Another critical step to take when developing an A.I. tool is to define clear guiding principles for how you’ll use it, says Fassett of the DC Diaper Bank, which created an A.I. model to help guide its strategy for diaper distribution. A few of the nonprofit’s principles include not letting A.I. stop a family from receiving services, not collecting data the group doesn’t need, and ensuring equitable practices for gathering and sharing data. Keep revisiting those principles as you develop and use your tool, Fassett says. “It’s not, like, a one-and-done. You don’t build your model and then stop.”
It’s also important to find a partner with the expertise and resources to help you develop your model, she adds, and be sure to factor the costs of maintaining it over time into your future budget.
We have to recognize that, in 2023, caring for our communities, caring for our clients is caring for their digital health and their digital data.
Use A.I. in Ways That Advance Your Mission
“We have to recognize that, in 2023, caring for our communities, caring for our clients is caring for their digital health and their digital data,” Bruce says. So, when designing or adopting a new technology tool, you should use your organization’s mission, values, and priorities as a compass, such as its stance on data privacy and trust.
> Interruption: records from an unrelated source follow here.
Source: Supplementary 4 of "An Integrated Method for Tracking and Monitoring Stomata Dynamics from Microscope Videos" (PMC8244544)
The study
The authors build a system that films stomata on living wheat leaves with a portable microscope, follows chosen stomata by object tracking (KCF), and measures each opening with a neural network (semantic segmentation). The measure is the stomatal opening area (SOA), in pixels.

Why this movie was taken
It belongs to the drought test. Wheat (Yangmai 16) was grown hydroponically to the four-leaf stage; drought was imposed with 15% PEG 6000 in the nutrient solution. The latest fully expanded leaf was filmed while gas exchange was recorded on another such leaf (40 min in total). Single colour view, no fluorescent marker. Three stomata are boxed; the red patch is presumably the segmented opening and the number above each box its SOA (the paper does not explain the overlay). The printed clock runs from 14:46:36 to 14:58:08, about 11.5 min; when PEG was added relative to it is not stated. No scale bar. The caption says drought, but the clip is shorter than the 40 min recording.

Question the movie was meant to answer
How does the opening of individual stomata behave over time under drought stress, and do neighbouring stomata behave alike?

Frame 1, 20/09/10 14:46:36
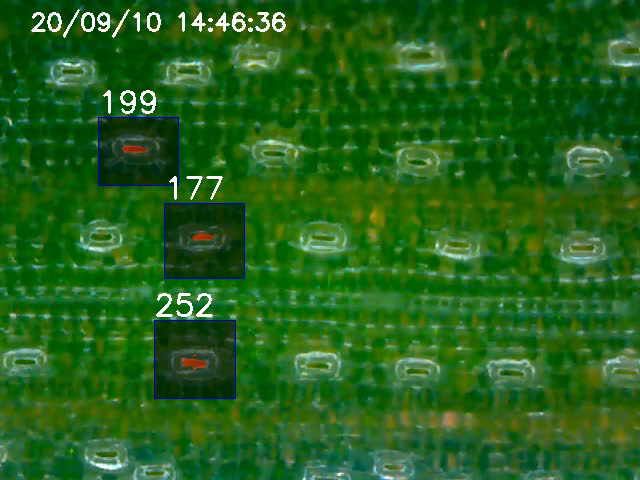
The epidermis of a living wheat leaf carries its stomata in files running parallel to the veins, each pore aligned with the leaf's long axis. In grasses, two dumbbell-shaped guard cells border the pore, flanked by two subsidiary cells; here the outlined complex around each slit is visible, but its four cells are not clearly resolved. From other work, guard cells open the pore by taking up potassium and anions, drawing in water and swelling at their bulbous ends, which pushes the stiff middle portions apart. Subsidiary cells exchange ions with them and yield space, making grass stomata fast. Open pores admit CO2 and lose water.

PEG around the roots lowers the water potential there, so less water reaches the leaf. Guard cells should then lose turgor, passively and through abscisic acid, which triggers anion and potassium efflux. The test is whether individual pores narrow, and whether neighbours do so together.

At this point the stomata are open: the tracked pores measure 199, 177 and 252 pixels, and most unboxed neighbours also show a dark slit. The tracked apertures already differ, though segmentation of such small pores contributes some of that spread. Because PEG timing is unknown, this is a starting reference, not necessarily an unstressed state.

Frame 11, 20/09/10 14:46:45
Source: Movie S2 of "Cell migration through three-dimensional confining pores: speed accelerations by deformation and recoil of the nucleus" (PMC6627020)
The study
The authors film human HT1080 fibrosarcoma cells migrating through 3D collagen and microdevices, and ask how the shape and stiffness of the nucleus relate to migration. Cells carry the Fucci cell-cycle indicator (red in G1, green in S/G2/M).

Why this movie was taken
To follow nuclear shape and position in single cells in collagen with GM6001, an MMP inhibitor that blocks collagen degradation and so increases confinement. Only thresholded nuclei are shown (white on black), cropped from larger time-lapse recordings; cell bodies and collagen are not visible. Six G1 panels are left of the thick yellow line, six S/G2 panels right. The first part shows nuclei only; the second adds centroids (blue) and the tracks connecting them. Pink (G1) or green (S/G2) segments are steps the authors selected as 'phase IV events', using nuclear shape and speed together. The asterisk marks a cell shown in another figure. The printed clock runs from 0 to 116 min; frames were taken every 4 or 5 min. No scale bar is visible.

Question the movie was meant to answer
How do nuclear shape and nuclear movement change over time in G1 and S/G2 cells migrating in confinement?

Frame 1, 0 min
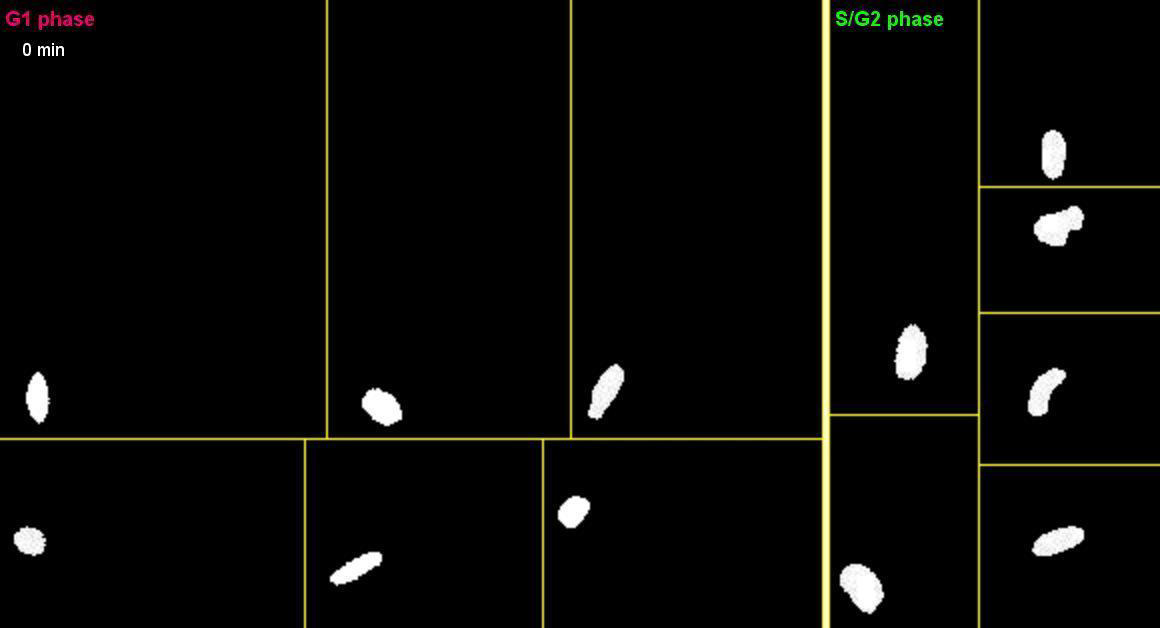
These HT1080 fibrosarcoma cells are moving through collagen they can no longer cut: GM6001 blocks their matrix metalloproteinases, so each cell must fit through the pores already there. The nucleus is usually the largest and stiffest part of the cell, and lamin A/C and chromatin resist its deformation. In other work on confined cells, actomyosin contraction pushes or pulls it through gaps, with force reaching the lamina through LINC complexes. Fucci sorts the cells into G1 and S/G2, so the movie asks whether a nucleus that is replicating or has replicated its DNA, and is typically larger, changes shape and advances differently from a G1 nucleus.

At the start the nuclei are already in varied shapes in both phases. Among the G1 cells, some nuclei are compact and nearly round, while others are drawn into spindles or narrow rods. In S/G2, two nuclei are broad ovals, one is bent like a bean, and one carries a side lobe, probably where it bulges into a gap or bends around a fibre, though the collagen is not shown. Several S/G2 nuclei look larger in outline than the round G1 ones, but the groups overlap. One time point cannot tell passing squeezes from stable shapes, or show which cells are moving.

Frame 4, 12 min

This includes thinking about how you will collect and share data, how you will compensate people for their time and data, and how you will involve your community in decisions about your A.I. systems.
You should also consider questions like whether an A.I. tool will have the ability to add or remove access to your services or programs, Bruce says. Tools that are designed to include and give access can be helpful, she adds, while those that automatically exclude people from services without human input may be riskier. In general, it’s best to “keep a human in the loop” as you develop or use an A.I. tool, she says, including in final decision making about service provision, such as determining who will get diapers or assistance from a crisis hotline.
We cannot wait for it to get perfect so that then we can join — it’s not going to get perfect without us.
If your nonprofit plans to use existing A.I. tools rather than creating its own model, then you’ll need to consider how to evaluate which kinds of tools you’ll use and what you won’t, Bruce says, which also comes back to your organization’s values. Some groups decide to experiment with any model that comes out and assess the results as they go, she says. Others opt out of using certain systems that aren’t aligned with their values. For instance, some organizations have a policy against using generative A.I. tools that create visual content because they don’t feel comfortable with how artists’ data is used without compensation, Bruce says.
Ensure Ethical and Responsible Use
Many employees are probably already using A.I. on their computers in “unofficial” ways, Di Troia says, so it’s essential to set policies for individual use. This includes defining what intellectual property means for your nonprofit and how you will allow staffers to use that information when interacting with A.I.
Understand that any information you feed to a publicly available generative A.I. tool will then become part of the data set it uses to learn and respond to others beyond your organization, Bruce says. That means you should think carefully about what information, such as donor data, employees can upload to these tools.
When your technology vendors add or make an A.I. feature available, ask them if they tested the algorithm for racial bias, Di Troia says, and if so, ask to see the testing. You should also ask to see the data the company used to code the algorithm, she adds, so you can understand if it might also have bias. “Please use your economic power in asking for things,” Di Troia says. “By the way, if you ask for things, you will help shape what the entire ecosystem of A.I. looks like … We cannot wait for it to get perfect so that then we can join — it’s not going to get perfect without us.”